Nowadays, science can be said to have acquired a somewhat similar role in relation to humanity; the destiny of mankind lying in the hands of scientists. The time has thus come for some sort of Hippocratic Oath to be formulated for scientists. A solemn oath, or a pledge, taken when receiving the degree in science, would, at the least, have an important symbolic value, but it might also generate awareness and stimulate thoughts about the wider issues among young scientists.

We should also borrow from medicine another practice, of more recent origin: ethical committees to review research projects. In many countries, a research project that involves patients has to be approved by the ethical committee of the hospital, to ensure that the investigation will not put the patient’s health and welfare at a significant risk.

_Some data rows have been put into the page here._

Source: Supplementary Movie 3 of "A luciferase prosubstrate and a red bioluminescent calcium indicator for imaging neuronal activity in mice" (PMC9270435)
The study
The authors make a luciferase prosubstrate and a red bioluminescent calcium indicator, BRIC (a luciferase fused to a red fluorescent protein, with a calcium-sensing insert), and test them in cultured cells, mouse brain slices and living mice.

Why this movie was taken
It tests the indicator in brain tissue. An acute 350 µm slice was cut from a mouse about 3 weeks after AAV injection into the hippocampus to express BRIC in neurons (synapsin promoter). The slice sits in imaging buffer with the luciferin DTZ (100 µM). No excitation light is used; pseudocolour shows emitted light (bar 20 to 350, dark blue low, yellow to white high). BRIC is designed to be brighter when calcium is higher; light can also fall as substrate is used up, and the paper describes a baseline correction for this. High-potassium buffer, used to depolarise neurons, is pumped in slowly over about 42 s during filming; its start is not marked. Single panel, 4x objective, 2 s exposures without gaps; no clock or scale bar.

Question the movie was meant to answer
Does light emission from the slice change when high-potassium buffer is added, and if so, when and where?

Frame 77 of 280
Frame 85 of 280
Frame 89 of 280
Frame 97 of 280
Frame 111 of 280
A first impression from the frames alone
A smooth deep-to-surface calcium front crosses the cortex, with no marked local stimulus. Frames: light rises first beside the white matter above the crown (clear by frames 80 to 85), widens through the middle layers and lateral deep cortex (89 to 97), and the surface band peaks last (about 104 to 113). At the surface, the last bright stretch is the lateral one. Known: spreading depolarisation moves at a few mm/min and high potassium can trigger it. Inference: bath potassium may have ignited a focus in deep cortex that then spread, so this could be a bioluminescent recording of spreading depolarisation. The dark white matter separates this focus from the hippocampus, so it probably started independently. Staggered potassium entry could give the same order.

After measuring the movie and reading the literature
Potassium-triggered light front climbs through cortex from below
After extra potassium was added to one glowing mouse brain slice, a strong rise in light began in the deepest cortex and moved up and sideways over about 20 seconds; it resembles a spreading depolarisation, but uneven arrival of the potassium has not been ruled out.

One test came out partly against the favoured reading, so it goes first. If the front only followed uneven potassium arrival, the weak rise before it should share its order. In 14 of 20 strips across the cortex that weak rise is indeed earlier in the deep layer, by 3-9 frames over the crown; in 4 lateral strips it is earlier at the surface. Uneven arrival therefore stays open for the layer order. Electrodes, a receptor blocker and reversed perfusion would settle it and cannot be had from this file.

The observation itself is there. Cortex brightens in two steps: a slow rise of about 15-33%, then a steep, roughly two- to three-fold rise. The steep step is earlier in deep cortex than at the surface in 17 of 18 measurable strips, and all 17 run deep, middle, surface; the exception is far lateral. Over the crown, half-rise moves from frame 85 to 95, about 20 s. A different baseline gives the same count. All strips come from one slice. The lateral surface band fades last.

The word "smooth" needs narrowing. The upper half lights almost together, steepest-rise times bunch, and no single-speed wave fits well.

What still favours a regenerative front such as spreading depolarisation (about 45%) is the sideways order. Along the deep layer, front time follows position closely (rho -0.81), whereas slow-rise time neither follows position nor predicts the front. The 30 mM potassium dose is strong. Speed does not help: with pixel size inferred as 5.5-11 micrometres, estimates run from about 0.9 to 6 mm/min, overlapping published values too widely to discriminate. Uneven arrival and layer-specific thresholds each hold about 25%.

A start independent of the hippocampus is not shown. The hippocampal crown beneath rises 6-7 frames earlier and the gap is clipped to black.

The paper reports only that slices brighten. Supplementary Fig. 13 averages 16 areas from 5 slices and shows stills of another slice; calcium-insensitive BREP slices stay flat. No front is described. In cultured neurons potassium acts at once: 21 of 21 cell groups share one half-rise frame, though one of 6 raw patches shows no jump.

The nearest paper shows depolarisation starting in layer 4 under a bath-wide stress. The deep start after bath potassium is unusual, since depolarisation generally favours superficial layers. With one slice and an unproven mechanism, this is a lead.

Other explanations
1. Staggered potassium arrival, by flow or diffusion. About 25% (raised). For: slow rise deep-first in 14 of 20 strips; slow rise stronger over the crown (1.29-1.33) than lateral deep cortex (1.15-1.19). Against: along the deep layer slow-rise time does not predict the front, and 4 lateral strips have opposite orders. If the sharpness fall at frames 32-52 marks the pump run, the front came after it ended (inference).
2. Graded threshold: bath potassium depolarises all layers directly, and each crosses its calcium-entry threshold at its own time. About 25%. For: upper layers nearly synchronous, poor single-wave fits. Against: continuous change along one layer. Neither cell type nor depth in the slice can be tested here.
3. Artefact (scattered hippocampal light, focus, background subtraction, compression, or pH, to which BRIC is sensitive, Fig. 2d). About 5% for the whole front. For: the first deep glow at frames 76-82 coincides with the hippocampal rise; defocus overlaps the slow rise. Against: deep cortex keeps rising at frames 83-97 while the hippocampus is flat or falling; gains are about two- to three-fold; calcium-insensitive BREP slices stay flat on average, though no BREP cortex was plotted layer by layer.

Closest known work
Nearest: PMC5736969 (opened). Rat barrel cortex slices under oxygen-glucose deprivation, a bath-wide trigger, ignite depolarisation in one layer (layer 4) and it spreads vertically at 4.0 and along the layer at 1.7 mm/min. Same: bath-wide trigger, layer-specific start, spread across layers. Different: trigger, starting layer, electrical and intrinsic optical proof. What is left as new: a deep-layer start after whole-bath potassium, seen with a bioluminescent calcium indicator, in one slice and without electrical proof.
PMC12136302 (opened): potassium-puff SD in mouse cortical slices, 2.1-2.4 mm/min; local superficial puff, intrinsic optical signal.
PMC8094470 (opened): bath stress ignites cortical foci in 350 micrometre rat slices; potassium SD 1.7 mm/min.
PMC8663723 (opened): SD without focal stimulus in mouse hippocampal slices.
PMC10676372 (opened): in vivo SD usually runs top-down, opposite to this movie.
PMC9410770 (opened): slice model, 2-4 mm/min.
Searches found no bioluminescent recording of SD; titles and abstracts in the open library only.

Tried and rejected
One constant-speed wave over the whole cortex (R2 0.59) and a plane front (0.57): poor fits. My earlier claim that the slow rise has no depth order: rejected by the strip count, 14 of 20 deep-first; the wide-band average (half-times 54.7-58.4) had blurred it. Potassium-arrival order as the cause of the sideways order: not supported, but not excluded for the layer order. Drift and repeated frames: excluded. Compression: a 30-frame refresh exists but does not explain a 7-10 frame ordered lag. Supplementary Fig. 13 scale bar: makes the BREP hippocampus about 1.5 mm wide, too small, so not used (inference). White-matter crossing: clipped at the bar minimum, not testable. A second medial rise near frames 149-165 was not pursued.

This practice should be extended to research work in general, but in the first instance, perhaps, to the area of research that has a direct impact on the health of the population, namely, genetic engineering.

I suggest that ethical committees, composed of eminent scientists from different specialities, should be set up for the task of examining potentially harmful long-term effects of proposed research projects. The ethical committees should work under the aegis of the national academy of sciences in the given country, but it is essential that the criteria used in the assessment of projects are agreed internationally by academies of sciences, so that the same standards are applied everywhere. This would entail a greater than hitherto involvement of academies of science in ethical matters, which is needed in any case.

The implementation of these proposals would go some way towards the prevention of harmful consequences of scientific research. It would enable the scientist’s creativity to fulfil its proper function: enhance our cultural and intellectual heritage, and, at the same time, protect the environment and improve the material lot of human beings, thus helping the establishment of an equitable and peaceful world.

* Sir Joseph Rotblat died on 31 August 2005.